The prevalence of chronic illnesses has been identified as a significant factor contributing to the growth of the global generic medication market. Cancer, heart disease, and other conditions like these have increased dramatically, and this is the case with the rise of epilepsy and arthritis, resulting in the need for low-cost treatment. Generic medicines deliver therapeutic benefits similar to those of branded drugs but at a much lower price; therefore, they become the only option for patients and healthcare systems that face difficult situations with their budgets. The players of the market are intensifying their supply by launching new products, extending their existing facilities, and entering into new therapeutic areas.

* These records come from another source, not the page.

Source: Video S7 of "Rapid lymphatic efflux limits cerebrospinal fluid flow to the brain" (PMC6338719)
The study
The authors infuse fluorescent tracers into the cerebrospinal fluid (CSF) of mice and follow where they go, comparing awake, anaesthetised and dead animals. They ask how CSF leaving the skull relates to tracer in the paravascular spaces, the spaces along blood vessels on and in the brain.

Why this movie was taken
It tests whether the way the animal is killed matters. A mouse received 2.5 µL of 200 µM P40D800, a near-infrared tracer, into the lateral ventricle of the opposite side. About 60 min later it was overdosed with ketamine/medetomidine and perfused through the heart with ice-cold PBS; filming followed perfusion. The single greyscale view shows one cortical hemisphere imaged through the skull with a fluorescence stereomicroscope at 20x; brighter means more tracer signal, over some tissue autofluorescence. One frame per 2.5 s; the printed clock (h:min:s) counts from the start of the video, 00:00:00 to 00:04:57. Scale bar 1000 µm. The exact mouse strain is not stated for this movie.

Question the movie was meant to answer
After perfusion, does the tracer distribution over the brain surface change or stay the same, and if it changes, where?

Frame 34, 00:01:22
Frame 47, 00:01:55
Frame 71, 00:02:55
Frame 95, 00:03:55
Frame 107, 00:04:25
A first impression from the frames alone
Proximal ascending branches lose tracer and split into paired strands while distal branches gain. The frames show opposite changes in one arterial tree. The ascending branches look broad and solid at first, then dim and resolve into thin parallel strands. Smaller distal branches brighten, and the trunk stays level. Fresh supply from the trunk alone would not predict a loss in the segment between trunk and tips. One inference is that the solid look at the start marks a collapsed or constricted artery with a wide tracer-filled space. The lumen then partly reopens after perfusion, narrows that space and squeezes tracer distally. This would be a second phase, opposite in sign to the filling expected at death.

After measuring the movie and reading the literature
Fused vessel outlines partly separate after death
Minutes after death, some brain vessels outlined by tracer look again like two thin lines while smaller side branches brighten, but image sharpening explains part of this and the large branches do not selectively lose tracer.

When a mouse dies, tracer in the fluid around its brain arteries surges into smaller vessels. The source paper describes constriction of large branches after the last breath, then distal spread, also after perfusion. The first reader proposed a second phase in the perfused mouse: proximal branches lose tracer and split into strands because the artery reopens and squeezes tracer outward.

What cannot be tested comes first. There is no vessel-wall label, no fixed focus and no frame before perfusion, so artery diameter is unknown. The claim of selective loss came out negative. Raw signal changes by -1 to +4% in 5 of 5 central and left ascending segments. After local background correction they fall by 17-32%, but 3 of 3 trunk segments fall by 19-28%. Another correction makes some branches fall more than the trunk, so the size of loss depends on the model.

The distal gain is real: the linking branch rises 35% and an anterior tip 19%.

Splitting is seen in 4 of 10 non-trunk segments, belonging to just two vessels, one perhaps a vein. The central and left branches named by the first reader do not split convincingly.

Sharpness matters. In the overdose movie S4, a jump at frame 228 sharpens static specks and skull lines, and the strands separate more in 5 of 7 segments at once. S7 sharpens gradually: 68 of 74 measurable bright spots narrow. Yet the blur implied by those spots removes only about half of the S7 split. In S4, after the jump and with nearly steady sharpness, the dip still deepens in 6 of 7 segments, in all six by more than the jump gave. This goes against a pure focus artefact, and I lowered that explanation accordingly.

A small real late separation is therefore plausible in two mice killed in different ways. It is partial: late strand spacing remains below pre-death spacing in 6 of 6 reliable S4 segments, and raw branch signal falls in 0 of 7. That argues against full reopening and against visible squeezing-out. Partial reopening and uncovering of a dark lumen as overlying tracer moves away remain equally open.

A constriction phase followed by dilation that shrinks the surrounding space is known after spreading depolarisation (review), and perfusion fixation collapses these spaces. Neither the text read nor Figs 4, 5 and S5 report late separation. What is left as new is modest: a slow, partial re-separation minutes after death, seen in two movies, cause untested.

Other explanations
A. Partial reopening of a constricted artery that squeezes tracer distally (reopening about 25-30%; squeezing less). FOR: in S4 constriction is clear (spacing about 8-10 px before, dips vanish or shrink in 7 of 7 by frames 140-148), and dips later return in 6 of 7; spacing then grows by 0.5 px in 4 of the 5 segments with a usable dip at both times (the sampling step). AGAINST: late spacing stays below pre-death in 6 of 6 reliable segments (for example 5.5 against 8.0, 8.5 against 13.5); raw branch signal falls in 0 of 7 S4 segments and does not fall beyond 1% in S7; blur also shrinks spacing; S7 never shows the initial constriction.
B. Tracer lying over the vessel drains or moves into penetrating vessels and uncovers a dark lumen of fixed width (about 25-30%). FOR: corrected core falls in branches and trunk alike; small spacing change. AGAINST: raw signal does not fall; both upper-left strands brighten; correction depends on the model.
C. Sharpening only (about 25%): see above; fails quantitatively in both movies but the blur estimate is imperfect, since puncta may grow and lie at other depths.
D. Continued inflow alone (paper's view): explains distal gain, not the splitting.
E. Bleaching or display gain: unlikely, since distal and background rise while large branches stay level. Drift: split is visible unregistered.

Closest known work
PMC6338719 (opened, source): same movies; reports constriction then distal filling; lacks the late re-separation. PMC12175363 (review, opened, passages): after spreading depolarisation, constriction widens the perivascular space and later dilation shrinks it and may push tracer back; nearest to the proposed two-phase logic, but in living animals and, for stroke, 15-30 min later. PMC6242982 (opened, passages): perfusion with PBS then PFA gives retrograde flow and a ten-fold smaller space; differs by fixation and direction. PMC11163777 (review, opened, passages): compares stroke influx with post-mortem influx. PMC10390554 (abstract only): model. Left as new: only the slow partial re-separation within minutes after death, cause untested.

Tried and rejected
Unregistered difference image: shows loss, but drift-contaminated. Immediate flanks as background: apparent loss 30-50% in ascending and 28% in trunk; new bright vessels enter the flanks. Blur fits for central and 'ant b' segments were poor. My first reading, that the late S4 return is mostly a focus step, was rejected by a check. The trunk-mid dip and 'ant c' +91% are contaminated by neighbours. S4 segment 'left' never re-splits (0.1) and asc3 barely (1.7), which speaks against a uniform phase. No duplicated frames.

Nevertheless, voluntary product recalls caused by quality or safety issues remain a major obstacle to the availability of products and confidence in generics. Brand loyalty of healthcare professionals is one of the factors that limits wider adoption. Those who have not changed their minds still continue prescribing the branded medicines that they are familiar with to the patients.
At the same time, the act of allocating money to R&D allows the production of high-quality generics, which includes the implementation of advanced technology and the expansion of the market reach. The increasing age of the world population is one of the key factors that pushes up senior consumers, who make up a large portion of the market for chronic disease medication. By 2050, the old people in the Asia-Pacific is expected to be twice as many as they are now; therefore, affordable medicines will be the topmost issue. If these trends, combined with favorable government policies, continue to prevail, generic drugs will remain at the forefront of providing global healthcare.
Industry Segmentations
In terms of indication, the global drugs market is segmented into central nervous system (CNS), cardiovascular, urology, oncology, respiratory, and others.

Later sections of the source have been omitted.